The DualShock4 features the LED light bar, built into the frame of the controller, integrated with the touch pad. It illuminates a spectrum of colours providing useful information. As in the case with PlayStation Move, different players receive different light bar colours, the first pad get the traditional PS blue, the second gets a red light while the third and fourth controllers illuminate in green and pink respectively, and the lights also correlate with the colours of the PlayStation symbols on the face buttons.


Sony has ditched the age old Start and Select buttons with the introduction of the new 'Share' and 'Options' buttons. The Options button is mostly for navigating mostly menus, while Share is to flaunt your gameplay videos. However we could not play around with the Share feature as we could not manage to get online at the launch event.

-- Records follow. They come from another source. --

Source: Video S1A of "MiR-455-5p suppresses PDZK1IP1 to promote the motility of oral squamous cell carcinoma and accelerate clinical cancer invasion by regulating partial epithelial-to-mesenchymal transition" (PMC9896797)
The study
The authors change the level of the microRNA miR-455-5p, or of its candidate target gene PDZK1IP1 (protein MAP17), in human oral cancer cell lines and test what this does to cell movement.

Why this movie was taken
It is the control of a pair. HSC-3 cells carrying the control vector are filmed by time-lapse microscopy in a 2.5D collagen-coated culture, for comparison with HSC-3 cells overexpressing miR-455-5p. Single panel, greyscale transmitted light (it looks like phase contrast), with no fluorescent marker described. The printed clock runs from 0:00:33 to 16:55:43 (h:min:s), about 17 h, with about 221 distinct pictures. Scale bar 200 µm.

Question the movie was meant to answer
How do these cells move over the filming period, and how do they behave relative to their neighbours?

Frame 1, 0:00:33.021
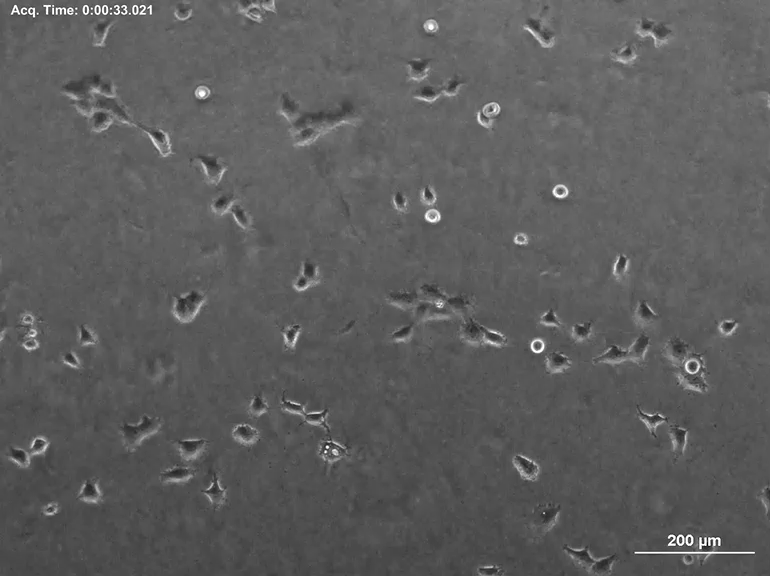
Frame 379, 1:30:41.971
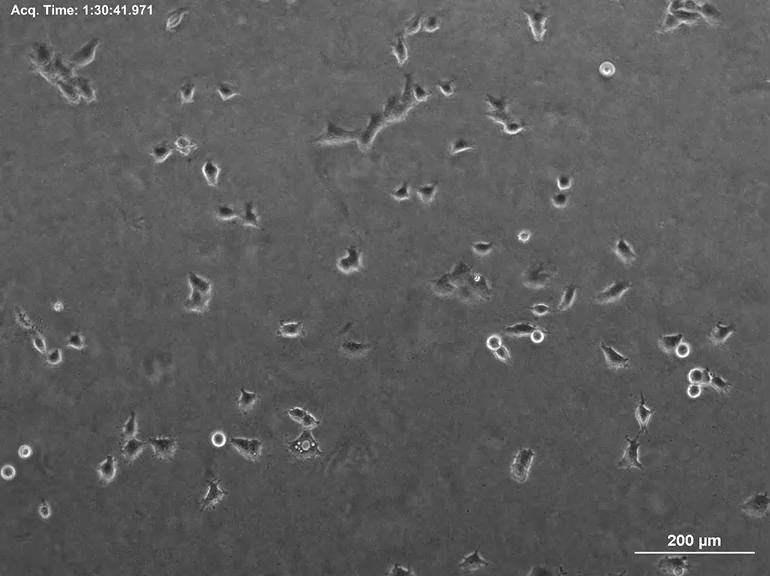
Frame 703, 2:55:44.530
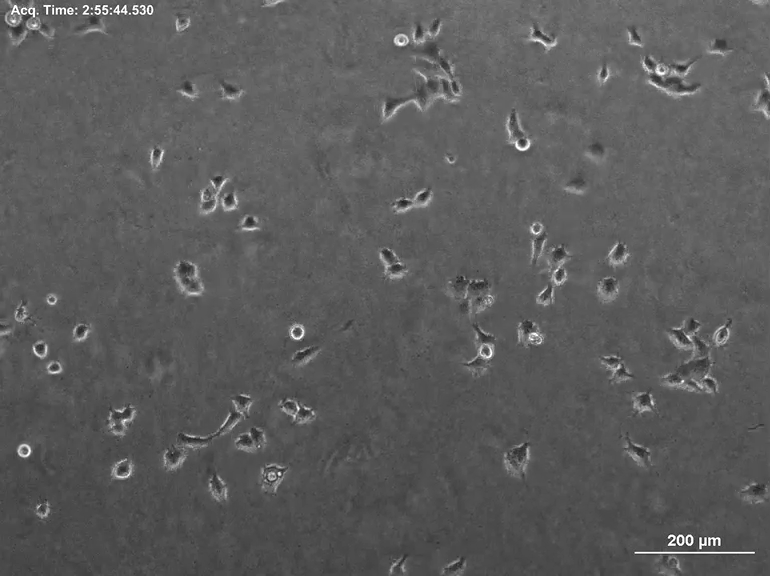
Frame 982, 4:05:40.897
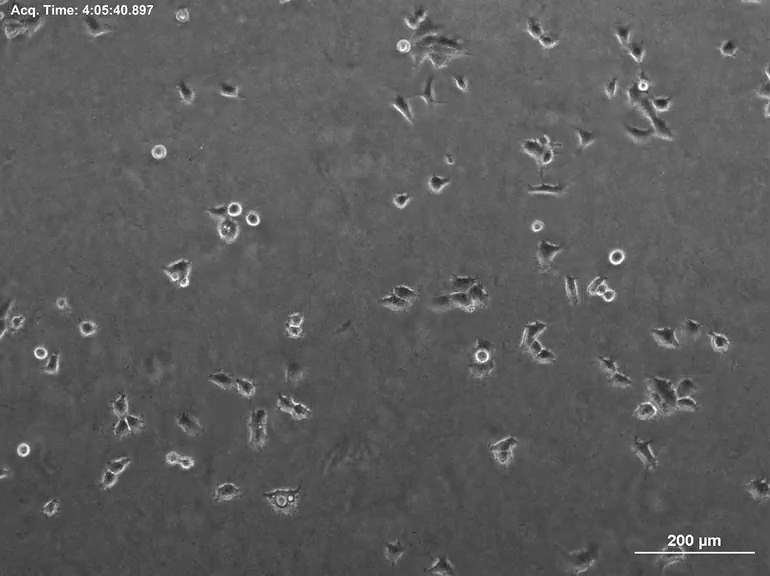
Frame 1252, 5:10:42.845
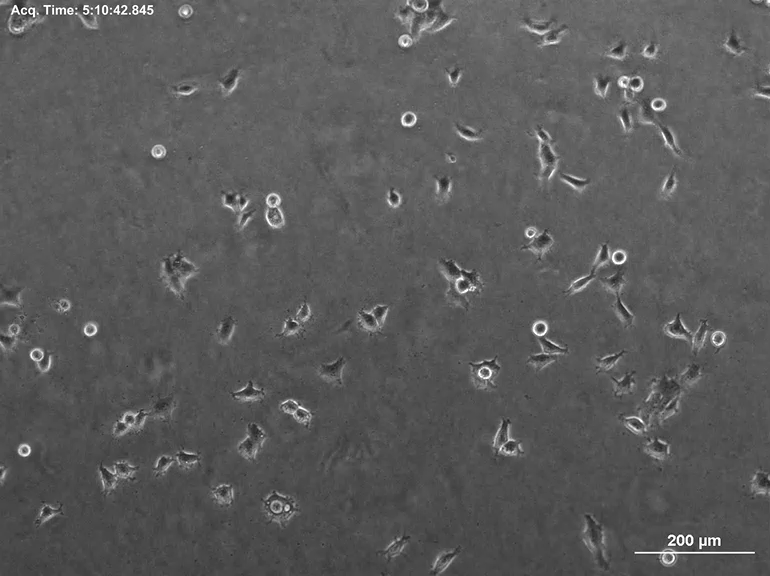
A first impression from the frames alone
One live cell carries growing vacuole-like bodies all through the movie and rounds late around the largest without visibly dividing. Seen: several rounded bodies are present at the start. The main one grows from about 10 to about 25 µm by 7:00, the cell still elongates, joins and leaves chains, rounds by 15:10 and remains undivided at 16:55 with the large body displacing it to one side. Inference: swollen vacuoles, perhaps macropinocytic or lysosomal, or an internalised cell. The late rounding may be mitosis obstructed by the large inclusion, or the start of decline. Growth over hours while motility persists makes it more than a dying cell.

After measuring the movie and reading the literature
A crawling cancer cell slowly fills with fluid
In one oral cancer cell of an untreated control film, a single internal bubble swelled from about 10 to 38 micrometres across over 13 hours while the cell kept moving, and the cell then rounded up, bubble to one side, without visibly dividing.

What cannot be tested comes first: with no fluid tracer, membrane marker, nuclear label or death dye, the nature of the body and the cause of the late rounding stay inferred. The claim concerns one cell, in 1 of 4 movies.

In the lower left of the HSC-3 control movie, a cell starts with a body about 10 µm across and several smaller bright vesicles. Fitted in every distinct picture, the main body widens almost linearly, about 2 µm per hour, to about 38 µm at 13 h; a second edge rule agrees for the first 7.5 h. The first reader's 25 µm at 7 h is correct but not the plateau. A second body also grows, less cleanly. Two controls are flat: a rounded neighbour, and a bright vesicle in the other HSC-3 movie, 8.4 µm at both ends of about 8 h. Drift of focus is thus not the cause, and carrying a vesicle does not by itself mean growth.

The cell keeps moving and changes contacts, with path 187, 150 and 122 µm in successive 5-h blocks: motility persists but wanes.

A swollen vacuole fits best: it begins among small vesicles, nears the grey of the medium and has a sharp rim. One measurement goes against free fluid. The interior pattern, though less stable than a fixed gel mark, is largely kept between pictures (0.83, falling to 0.65). Attached or settled material, rim shading or a remnant of an engulfed cell could explain that. Fusion may add to growth near 3.3 h but is unresolved.

At about 15.1 h the cell rounds abruptly, bright cytoplasm to one side and a clear lobe to the other; it still shifts at 16.9 h, undivided. This resembles decline more than mitosis. Yet of three rounded neighbours only one divided, after about 0.7 h, while two stayed round and undivided for the whole strip, so non-division is weak evidence. Decline is likely, not shown.

No second example was noticed in sampled views of the other three movies, but the automatic search failed its control, so rarity is unmeasured.

The source paper treats the culture as a migration assay. Fig. 5A shows this field with another cluster outlined; Fig. 1I-K is tracks only; the supplement text and video legends add nothing. The nearest paper opened describes a giant unilocular vacuole in detached, actin-disrupted cells, not in adherent ones; a review already notes spontaneous giant vacuoles. This is a well-resolved single case of a known kind.

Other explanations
1. Internalised cell or corpse (entosis, phagocytosis), about 0.15. For: persistent interior texture, specks. Against: several small bright bodies at the start, no inner cell outline, no engulfment seen, growth rather than shrinkage. Engulfment before filming is not excluded.
2. For the late rounding, obstructed or delayed mitosis, about 0.15 (raised). Comparison of 3 rounded neighbours: 1 of 3 rounds by frame 2122 and divides by 2290 (about 0.7 h); the other 2 stay round and undivided for at least 0.8 and 1.3 h, until the strip ends. The control cell of a check also stays round from 8.3 to 15.6 h. Hence 1.7 h without division does not by itself exclude mitosis or reversible rounding. Against mitosis: lopsided cytoplasm with lucent blebs, unlike these 3 neighbours.
3. Intracellular lumen or mucin, about 0.05; untestable.
4. Focus or halo artefact, below 0.02: two size controls flat.
5. Swollen nucleus, about 0.03: several bodies of the same kind; the nucleus itself is not identified, so not fully excluded.
6. Debris or a cell lying on top, below 0.03: moves inside the outline for 15 h and grows.

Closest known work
Nearest: PMC11542918 (opened, passages): giant unilocular vacuole by a macropinocytosis-like route; small vacuoles grow and merge into one, no cell inside. Differs: suspended mammary epithelial cells with actin depolymerised; adherent cells did not form it; it promoted survival. Left as new: growth in one adherent, moving, undrugged carcinoma cell, with a measured time course.
PMC5342458 (opened, passages): review stating that giant vacuoles in animal cells can develop spontaneously in vivo and in culture, and that irreversible vacuolisation can mark death. This makes the kind known.
PMC3118192 (opened, passages): drug-induced methuosis in glioblastoma; phase-lucent vacuoles enlarge, cells round and detach. Differs: drug, many vacuoles, days.
PMC4329815 (opened, passages): review of macropinocytic vacuolisation and death, mostly by oncogene or compound.
PMC7822940 (opened, passages): entotic vacuoles digest inner cells; background for rival 1.
PMC10803372, PMC8610251 (not opened, abstracts): PIKfyve loss enlarges endolysosomes.

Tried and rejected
First contour program gave no output and was rewritten. Ring search: a check printed nothing; the redesign failed its positive control, 1 of 24. Area- and volume-linear growth fit worse than diameter-linear (R2 0.93 and 0.86 against 0.98). Shifting specks as proof of free fluid: withdrawn after a check. Non-division as proof against mitosis: weakened after a check. A ringed cell in other2 is an out-of-focus spread cell without a growing body. Contours after 13.5 h not used for the rate. Searches for untreated-cell, microRNA and signet-ring precedents gave no closer match beyond those cited.

Sony apparently considered the possibility of an on-board microphone on the DualShock4 for gamers to communicate with each other. Instead it opted for a simple headset jack and audio speaker located right below the touch pad. The headset will come with the PS4, enabling gamers to chat with friends during online gaming and to hear sound effects from the controller. Sound effects from the controller is something we were introduced to with the Wii Motion controller.


Sony has also made several tweaks to the grips so as to make the DualShock4 more ergonomic, apart from the previously mentioned improvements in the analog sticks, D-pad, triggers etc. The DualShock4 does have a completely revamped design and the grips and the layout have been modified so as to have more surface area in the center. The handles look wider and have been given a new shape which consistently fits in the players hands, eventually providing a better grip.


The DualShock4 weighs somewhere around 210 grams, slightly more than the DualShock3 (191 grams). Sony is well aware of the fact that the original PS3 controller was way too light. Its successor, the DualShock3 picked up some weight, and the DualShock4 is even heavier.

The DualShock 4 certainly lives up to our expectations of a next gen controller, Sony seems to have put in a lot of time and effort to eventually come out with a such a slick looking controller.